I stood there waiting, all the while knowing how cruel it was even to ask.

A choice between the Colonel Sahib and my mother on one side, and me on the other.

I knew I would remember the expression in his eyes for the rest of my life.

“Bess-” he began, and then choosing his words carefully, he gave me a name. “I make no promises that your appeal to this man will succeed. Your father has more authority than I ever will. But it’s worth a try.”

He turned away from me, looking down the sloping churchyard with its row after row of gravestones under shady trees, and on to the rooftops of the village beyond. “My head tells me you should go back to France. No one will ever know the number of men who owe their lives to you and women like you. At the same time my heart-Bess, call me superstitious, if you like. But I don’t wish to find out if the third time you come close to dying, we will lose you.” He moved his gaze to the window high in the Saxon tower, as if looking for answers there. “When I got to France, I was told you were dying. That there was nothing more to be done.”

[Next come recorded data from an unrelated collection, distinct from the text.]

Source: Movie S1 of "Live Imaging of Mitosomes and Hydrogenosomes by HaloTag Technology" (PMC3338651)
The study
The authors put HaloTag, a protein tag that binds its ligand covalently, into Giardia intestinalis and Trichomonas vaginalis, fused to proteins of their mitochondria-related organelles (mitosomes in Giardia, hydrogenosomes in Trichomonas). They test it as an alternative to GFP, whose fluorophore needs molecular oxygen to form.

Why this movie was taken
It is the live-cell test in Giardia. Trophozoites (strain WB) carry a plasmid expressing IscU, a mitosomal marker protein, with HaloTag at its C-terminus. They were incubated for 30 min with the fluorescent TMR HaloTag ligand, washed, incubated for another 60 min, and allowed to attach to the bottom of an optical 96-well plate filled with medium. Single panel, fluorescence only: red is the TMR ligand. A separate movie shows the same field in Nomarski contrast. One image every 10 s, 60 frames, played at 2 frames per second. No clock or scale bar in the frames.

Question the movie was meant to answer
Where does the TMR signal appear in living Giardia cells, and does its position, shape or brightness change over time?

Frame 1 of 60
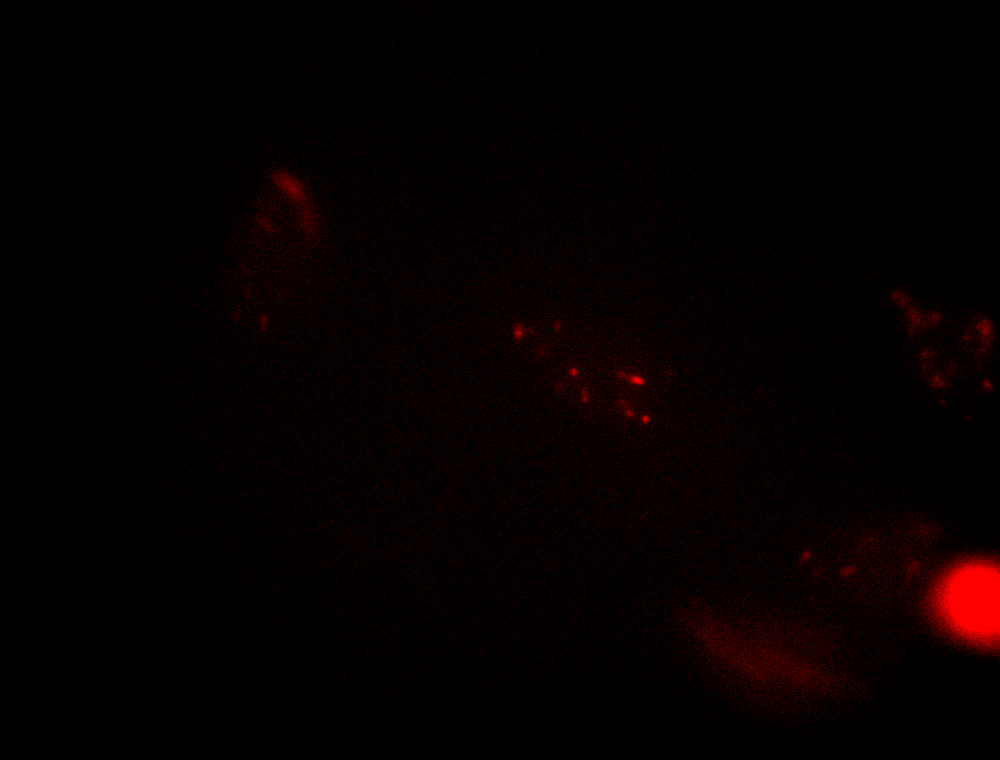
Giardia trophozoites are building iron-sulfur clusters in mitosomes, mitochondrial remnants that have lost their genome and respiration. IscU, imported into the mitosome matrix, is the scaffold on which the clusters form. Here it carries HaloTag, which binds the TMR ligand covalently and, unlike GFP, needs no oxygen to fluoresce. Because the ligand was washed out, the signal should mostly follow protein labelled earlier, so the movie tests whether that pool stays in the organelles and whether they move or change shape over about 10 minutes.

At the start, the cell near the middle of the field holds the label in roughly ten small, separate foci over very little cytosolic haze, as expected if IscU-Halo has been imported into mitosomes. The companion Nomarski view places the brightest, elongated focus between the two nuclei and the outermost one at the posterior tip. Other work describes a central mitosome group between the nuclei plus scattered peripheral ones [PMC5377515], so the elongated focus is probably that central group and most others are peripheral.

Labelling differs among neighbours: one has a curved band near one edge plus faint spots, another has irregular patches, and a third is diffuse, probably out of focus. Some trophozoites seen in Nomarski have no detectable label, probably because they express little or no IscU-Halo, so this movie does not show every neighbour. The saturated round body is probably a dead, dye-loaded cell or an aggregate, not mitosomes.

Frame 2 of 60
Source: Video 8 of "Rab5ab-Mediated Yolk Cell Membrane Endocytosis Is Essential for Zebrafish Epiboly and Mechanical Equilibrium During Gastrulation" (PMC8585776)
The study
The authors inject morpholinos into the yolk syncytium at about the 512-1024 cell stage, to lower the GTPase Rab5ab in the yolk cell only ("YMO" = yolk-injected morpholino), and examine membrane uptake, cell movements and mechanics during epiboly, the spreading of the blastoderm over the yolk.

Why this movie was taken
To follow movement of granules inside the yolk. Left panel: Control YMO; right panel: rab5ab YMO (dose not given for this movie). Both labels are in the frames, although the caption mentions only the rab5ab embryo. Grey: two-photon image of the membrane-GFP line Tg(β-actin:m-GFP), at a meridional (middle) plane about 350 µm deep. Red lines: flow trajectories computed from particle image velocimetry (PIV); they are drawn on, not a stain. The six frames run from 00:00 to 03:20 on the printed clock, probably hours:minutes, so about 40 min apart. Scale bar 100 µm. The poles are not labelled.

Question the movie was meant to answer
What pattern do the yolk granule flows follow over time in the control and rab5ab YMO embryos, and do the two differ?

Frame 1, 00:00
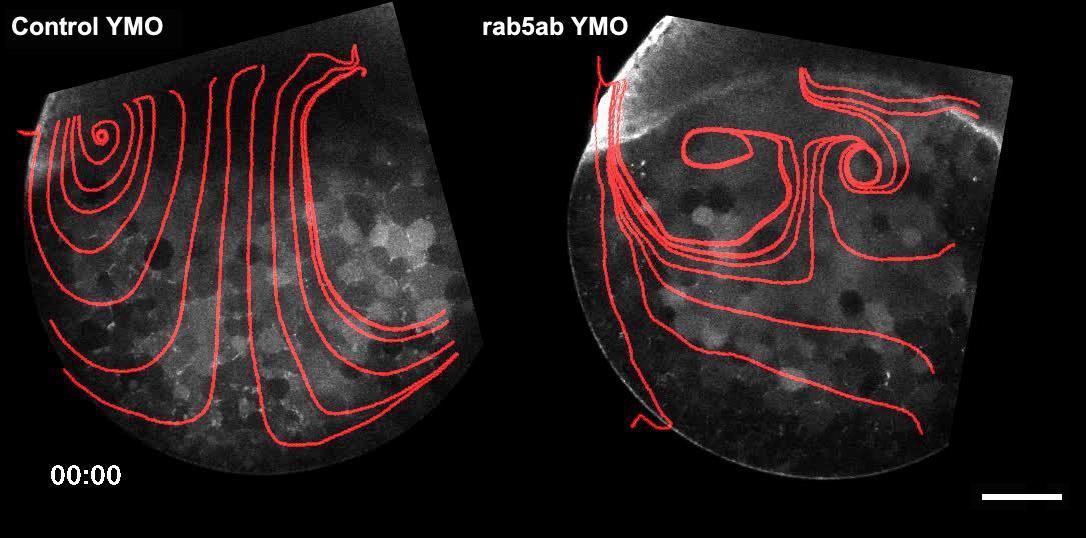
The yolk is one giant cell packed with granules, capped by the blastoderm and bounded by a thin cortical layer; a yolk syncytial layer lies beneath and just ahead of the blastoderm margin. In other work on zebrafish epiboly, actomyosin in this external syncytium pulls the margin vegetally, cortical actomyosin ahead of it flows animalward toward the margin, and macropinocytosis removes yolk membrane there (PMC12912265). Rab5 GTPases drive early endosome traffic, so lowering Rab5ab only in the yolk tests whether this membrane removal affects the forces that stir the granules. The granules probably move passively, dragged along the flank by the advancing blastoderm and syncytium.

Epiboly appears to be at an early-to-middle stage, with the animal pole probably uppermost. The membrane-GFP-rich blastoderm edge already lies near the equator in the control, but roughly 50 µm farther from the vegetal pole in the rab5ab embryo, so the two may not be stage-matched. The control yolk is already organised: paths circle a vortex beside the blastoderm, turn deep in the vegetal yolk and join a central axial stream, with a roughly mirrored bend but no closed loop on the far side. The rab5ab yolk also circulates, but its closed loops are confined near the blastoderm and unequal, while deeper paths cross the vegetal yolk obliquely. The lines carry no arrows or speeds, so they alone leave direction and strength open, and one embryo each cannot establish a Rab5ab effect.

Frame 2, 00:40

And with that he turned on his heel and went to pack up the remains of the picnic basket, folding the rugs neatly and stowing the lot in the boot of the motorcar.

I stayed where I was, blindly looking at the church porch, wishing I could take back the words I’d spoken. Wishing I hadn’t had to make him choose.

And then he was calling to me, and I walked slowly across to the motorcar, and he helped me inside.